Ketika menjelang pemilu, masyarakat selalu disuguhi dengan janji-janji manis yang menggelora. Misalnya jutaan lapangan kerja akan dibuka. Inilah janji manis yang beracun, mereka berjanji pembangunan tanpa hutang, lapangan kerja berjuta-juta, menegakkan keadilan dan memburu koruptor.
Namun di balik janji itu, muncul pertanyaan yang mendasar: apakah ini narasi yang tulus dari atau sekadar manipulasi emosional demi sebuah kekuasaan?
Dalam dunia politik modern, narasi bukan sekadar alat komunikasi. Ia adalah senjata yang paling strategis. Narasi politik adalah menyatukan sebuah gagasan, emosi, dan visi misi dalam satu bingkai cerita yang menggugah.
Lewat sebuah narasi epik, seorang politisi bisa mengubah masalah menjadi momentum, kegagalan menjadi harapan, dan ketakutan menjadi keyakinan. Namun, di sinilah garis merah antara narasi dan manipulasi mulai kabur.
Narasi sebagai Alat Legitimasi
Narasi politik sebenarnya berperan membangun sebuah legitimasi. Pemimpin yang sukses sering kali mahir menciptakan "cerita besar" yang bisa dipercaya rakyat. Misalnya, narasi "perubahan" yang melekat kuat pada kampanye para tokoh-tokoh dunia seperti Barack Obama, Jokowi atau Prabowo.
Cerita seperti ini bukan hanya menggambarkan visi, tapi juga menyatukan massa dalam harapan dan misi yang besar.
Namun, ini sangat berbahaya jika narasi yang muncul tidak lagi berpijak pada kenyataan, melainkan dibentuk untuk menciptakan ilusi.
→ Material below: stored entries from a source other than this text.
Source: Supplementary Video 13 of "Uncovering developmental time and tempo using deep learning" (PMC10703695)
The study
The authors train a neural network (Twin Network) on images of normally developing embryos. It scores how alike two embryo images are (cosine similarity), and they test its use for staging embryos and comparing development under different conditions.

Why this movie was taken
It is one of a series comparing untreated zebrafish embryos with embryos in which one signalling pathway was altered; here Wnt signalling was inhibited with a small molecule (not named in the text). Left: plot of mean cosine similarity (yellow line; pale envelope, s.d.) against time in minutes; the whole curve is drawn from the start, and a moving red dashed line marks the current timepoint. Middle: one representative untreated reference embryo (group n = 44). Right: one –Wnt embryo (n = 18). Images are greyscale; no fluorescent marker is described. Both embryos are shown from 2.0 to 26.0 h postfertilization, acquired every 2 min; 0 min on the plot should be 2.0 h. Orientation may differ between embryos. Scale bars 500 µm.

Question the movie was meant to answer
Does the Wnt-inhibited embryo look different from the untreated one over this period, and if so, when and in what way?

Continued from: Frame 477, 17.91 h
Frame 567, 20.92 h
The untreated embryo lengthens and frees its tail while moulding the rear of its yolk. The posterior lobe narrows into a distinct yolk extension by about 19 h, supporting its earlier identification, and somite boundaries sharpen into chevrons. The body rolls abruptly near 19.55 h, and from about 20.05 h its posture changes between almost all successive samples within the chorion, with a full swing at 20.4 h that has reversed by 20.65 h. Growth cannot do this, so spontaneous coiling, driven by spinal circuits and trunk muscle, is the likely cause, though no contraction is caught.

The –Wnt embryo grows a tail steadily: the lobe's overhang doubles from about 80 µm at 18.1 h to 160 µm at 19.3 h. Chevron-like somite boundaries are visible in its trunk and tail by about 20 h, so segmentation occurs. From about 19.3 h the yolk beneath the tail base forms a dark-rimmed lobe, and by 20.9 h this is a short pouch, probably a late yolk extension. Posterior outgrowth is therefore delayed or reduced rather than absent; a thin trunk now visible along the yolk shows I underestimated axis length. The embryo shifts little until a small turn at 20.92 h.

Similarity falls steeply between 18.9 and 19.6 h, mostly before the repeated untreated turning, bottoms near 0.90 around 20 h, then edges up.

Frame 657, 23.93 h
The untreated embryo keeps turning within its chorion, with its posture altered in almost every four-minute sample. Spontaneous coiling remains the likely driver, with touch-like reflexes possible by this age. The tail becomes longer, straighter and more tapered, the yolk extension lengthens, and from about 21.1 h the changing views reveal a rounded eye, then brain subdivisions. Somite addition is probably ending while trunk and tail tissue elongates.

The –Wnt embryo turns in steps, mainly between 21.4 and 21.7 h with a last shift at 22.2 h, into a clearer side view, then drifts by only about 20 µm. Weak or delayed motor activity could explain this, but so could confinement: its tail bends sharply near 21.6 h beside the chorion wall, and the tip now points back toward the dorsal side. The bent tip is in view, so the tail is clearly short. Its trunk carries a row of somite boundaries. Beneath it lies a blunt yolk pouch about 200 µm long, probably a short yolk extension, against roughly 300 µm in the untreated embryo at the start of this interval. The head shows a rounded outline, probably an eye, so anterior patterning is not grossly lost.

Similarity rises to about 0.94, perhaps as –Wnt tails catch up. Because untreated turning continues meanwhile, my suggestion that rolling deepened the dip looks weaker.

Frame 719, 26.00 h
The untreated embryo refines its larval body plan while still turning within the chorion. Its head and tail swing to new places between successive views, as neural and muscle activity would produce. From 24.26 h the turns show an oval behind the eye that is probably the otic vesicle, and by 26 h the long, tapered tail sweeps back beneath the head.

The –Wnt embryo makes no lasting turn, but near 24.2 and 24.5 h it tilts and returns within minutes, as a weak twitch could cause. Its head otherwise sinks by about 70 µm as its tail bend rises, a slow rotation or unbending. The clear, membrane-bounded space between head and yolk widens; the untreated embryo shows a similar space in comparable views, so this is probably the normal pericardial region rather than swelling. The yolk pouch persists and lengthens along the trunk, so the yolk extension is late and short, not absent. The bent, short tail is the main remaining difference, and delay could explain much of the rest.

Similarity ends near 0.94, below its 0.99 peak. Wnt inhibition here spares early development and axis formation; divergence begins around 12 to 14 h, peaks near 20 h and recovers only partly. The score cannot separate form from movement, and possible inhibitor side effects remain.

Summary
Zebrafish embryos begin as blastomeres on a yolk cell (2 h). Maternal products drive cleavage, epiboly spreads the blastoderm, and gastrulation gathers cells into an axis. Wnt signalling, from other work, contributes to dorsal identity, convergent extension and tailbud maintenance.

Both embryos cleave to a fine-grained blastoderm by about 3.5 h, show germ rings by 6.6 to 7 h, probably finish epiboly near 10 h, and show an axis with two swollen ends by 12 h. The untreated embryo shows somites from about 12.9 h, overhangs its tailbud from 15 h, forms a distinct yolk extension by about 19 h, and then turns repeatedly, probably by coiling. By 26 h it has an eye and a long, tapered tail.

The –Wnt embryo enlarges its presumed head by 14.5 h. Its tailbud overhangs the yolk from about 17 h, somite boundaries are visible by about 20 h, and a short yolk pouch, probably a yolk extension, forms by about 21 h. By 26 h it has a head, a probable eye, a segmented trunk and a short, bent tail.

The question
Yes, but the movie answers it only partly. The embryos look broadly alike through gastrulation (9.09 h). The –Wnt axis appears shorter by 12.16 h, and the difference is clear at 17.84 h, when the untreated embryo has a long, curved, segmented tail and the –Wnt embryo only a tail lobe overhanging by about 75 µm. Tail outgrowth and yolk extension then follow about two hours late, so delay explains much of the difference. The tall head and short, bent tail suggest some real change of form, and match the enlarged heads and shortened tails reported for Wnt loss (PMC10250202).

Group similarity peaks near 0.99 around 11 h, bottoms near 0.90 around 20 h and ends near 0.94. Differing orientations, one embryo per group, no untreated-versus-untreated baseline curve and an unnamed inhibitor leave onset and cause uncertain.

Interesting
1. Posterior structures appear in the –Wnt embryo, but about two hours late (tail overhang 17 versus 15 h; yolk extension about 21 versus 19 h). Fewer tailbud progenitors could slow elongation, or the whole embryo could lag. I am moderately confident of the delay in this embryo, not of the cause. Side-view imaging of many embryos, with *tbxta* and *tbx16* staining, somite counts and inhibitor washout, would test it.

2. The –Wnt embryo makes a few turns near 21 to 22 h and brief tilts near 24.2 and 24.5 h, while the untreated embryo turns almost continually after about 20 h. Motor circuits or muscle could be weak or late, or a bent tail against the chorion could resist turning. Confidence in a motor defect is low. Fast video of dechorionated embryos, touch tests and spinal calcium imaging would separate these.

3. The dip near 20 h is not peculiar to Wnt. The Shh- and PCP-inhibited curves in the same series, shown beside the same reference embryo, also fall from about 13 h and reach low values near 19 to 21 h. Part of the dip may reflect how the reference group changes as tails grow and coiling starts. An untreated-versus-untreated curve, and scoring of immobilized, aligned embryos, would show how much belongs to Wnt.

Di titik ini, narasi berubah menjadi manipulatif; bukan menyampaikan kenyataan, tapi menyembunyikannya.
Manipulasi: Menjual Mimpi, Menyembunyikan Fakta
Manipulasi dalam politik terjadi ketika narasi sengaja dirancang untuk menggiring emosi tanpa dukungan fakta yang kuat. Janji yang terlalu fantastis dan penyederhanaan masalah kompleks adalah beberapa contoh manipulatif yang sering digunakan.
Sayangnya, masyarakat kadang terlalu larut dalam emosi narasi, sehingga tidak lagi kritis terhadap isinya. Media sosial turut memperparah situasi ini. Algoritma hanya memperkuat narasi yang ingin kita percaya, bukan yang benar-benar objektif.
Peran Publik: Dari Penonton Menjadi Penguji
Dalam situasi ini, masyarakat tidak bisa lagi menjadi penonton pasif. Narasi politik harus diuji; bukan hanya dari retorika, tetapi dari rekam jejak, konteks, dan keberlanjutan logisnya.
Apakah janji yang disampaikan punya dasar kebijakan yang realistis? Apakah narasi itu membuka ruang dialog atau sekadar menebar kebencian?
Melihat berbagai persoalan yang muncul, maka Literasi politik menjadi kunci penting. Semakin tinggi kemampuan masyarakat memahami narasi, semakin kecil kemungkinan mereka jatuh dalam jebakan manipulasi.
Kritis terhadap Cerita, Bukan Membenci Ceritanya
Narasi dalam politik bukan musuh. Ia penting untuk membangun arah dan semangat demokrasi yang terbuka. Namun, ketika narasi digunakan untuk memanipulasi, menutup fakta, dan menjebak publik dalam fantasi kosong, maka kita patut waspada.
Di era di mana politik makin didorong oleh cerita, publik harus menjadi pembaca yang kritis, bukan pendengar yang pasrah. Karena pada akhirnya, cerita besar yang kita percayai akan menentukan masa depan yang kita jalani.